# Instructions to follow
Return exactly the lines below, starting with the one that has "Frame 221, 18.3 h" and going on through the one that has "Frame 551, 45.7 h".

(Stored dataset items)
==============================

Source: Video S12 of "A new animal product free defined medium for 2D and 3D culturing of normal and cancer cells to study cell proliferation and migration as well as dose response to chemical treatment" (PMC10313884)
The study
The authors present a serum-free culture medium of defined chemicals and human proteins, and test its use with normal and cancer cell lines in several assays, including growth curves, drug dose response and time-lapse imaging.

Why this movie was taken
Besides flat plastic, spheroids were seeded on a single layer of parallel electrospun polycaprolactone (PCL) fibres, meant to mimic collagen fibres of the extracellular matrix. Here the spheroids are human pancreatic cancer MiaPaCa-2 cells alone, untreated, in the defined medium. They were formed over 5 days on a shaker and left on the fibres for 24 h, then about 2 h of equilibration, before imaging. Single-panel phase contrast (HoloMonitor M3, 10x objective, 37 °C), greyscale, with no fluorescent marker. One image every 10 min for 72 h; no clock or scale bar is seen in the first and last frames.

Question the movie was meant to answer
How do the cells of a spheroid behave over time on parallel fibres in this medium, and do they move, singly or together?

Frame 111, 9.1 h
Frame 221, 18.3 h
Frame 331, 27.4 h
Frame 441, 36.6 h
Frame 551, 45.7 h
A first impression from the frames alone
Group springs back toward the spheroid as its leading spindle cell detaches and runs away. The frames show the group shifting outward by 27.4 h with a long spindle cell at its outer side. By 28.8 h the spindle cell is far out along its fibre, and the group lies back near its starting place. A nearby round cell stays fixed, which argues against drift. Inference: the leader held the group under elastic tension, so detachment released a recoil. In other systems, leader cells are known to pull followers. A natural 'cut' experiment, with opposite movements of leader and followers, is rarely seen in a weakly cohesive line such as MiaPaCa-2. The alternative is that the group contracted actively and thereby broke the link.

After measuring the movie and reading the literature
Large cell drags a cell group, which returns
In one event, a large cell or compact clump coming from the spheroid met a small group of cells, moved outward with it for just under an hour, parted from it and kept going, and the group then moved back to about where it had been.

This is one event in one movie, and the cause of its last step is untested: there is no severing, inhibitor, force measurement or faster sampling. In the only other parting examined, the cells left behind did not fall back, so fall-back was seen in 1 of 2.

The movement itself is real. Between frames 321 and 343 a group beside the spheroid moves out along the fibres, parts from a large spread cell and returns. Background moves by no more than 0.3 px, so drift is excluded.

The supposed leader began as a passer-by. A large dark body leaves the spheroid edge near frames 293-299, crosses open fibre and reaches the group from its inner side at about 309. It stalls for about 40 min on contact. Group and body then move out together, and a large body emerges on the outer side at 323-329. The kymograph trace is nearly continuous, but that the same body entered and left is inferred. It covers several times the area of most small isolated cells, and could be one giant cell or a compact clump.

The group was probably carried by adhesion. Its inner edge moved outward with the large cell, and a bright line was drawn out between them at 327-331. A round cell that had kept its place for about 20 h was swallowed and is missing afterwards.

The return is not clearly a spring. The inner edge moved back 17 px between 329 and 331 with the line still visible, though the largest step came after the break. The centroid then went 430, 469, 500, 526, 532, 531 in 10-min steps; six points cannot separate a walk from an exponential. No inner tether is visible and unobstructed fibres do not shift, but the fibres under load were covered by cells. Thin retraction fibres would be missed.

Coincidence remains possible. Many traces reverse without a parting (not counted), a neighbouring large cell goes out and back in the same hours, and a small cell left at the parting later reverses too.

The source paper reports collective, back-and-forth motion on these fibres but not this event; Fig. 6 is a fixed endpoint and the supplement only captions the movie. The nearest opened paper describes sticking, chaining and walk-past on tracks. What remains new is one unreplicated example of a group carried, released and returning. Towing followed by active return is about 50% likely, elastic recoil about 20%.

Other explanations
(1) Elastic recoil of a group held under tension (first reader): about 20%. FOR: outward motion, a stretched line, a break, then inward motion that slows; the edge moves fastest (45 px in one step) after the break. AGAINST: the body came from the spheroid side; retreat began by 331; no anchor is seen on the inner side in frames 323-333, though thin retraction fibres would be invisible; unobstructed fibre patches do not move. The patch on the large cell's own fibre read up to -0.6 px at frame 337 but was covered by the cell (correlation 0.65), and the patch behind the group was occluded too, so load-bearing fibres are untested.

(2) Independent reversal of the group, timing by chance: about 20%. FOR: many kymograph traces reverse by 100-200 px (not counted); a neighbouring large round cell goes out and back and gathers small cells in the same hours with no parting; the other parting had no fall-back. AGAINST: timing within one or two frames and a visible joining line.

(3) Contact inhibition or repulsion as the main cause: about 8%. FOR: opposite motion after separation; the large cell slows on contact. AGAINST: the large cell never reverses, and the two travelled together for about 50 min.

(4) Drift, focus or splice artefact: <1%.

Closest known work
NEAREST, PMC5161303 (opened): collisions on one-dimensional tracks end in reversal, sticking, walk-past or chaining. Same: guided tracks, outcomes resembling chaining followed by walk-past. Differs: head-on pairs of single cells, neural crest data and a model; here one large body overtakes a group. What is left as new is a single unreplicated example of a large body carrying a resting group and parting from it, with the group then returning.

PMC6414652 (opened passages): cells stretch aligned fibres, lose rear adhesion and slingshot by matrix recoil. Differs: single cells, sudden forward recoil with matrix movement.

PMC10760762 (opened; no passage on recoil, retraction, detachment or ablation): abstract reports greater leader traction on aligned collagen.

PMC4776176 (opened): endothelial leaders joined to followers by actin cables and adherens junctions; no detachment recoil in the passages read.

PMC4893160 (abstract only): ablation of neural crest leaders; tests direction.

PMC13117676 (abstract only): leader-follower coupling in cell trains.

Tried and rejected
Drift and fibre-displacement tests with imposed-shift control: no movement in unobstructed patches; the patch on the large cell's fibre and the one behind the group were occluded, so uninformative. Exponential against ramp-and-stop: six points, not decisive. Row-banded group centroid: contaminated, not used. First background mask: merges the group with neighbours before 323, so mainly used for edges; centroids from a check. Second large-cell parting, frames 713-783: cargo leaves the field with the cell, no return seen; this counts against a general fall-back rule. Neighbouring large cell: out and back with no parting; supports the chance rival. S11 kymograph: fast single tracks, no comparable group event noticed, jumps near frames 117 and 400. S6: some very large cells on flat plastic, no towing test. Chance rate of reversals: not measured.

==============================

# Answer for this exercise
Frame 221, 18.3 h
Frame 331, 27.4 h
Frame 441, 36.6 h
Frame 551, 45.7 h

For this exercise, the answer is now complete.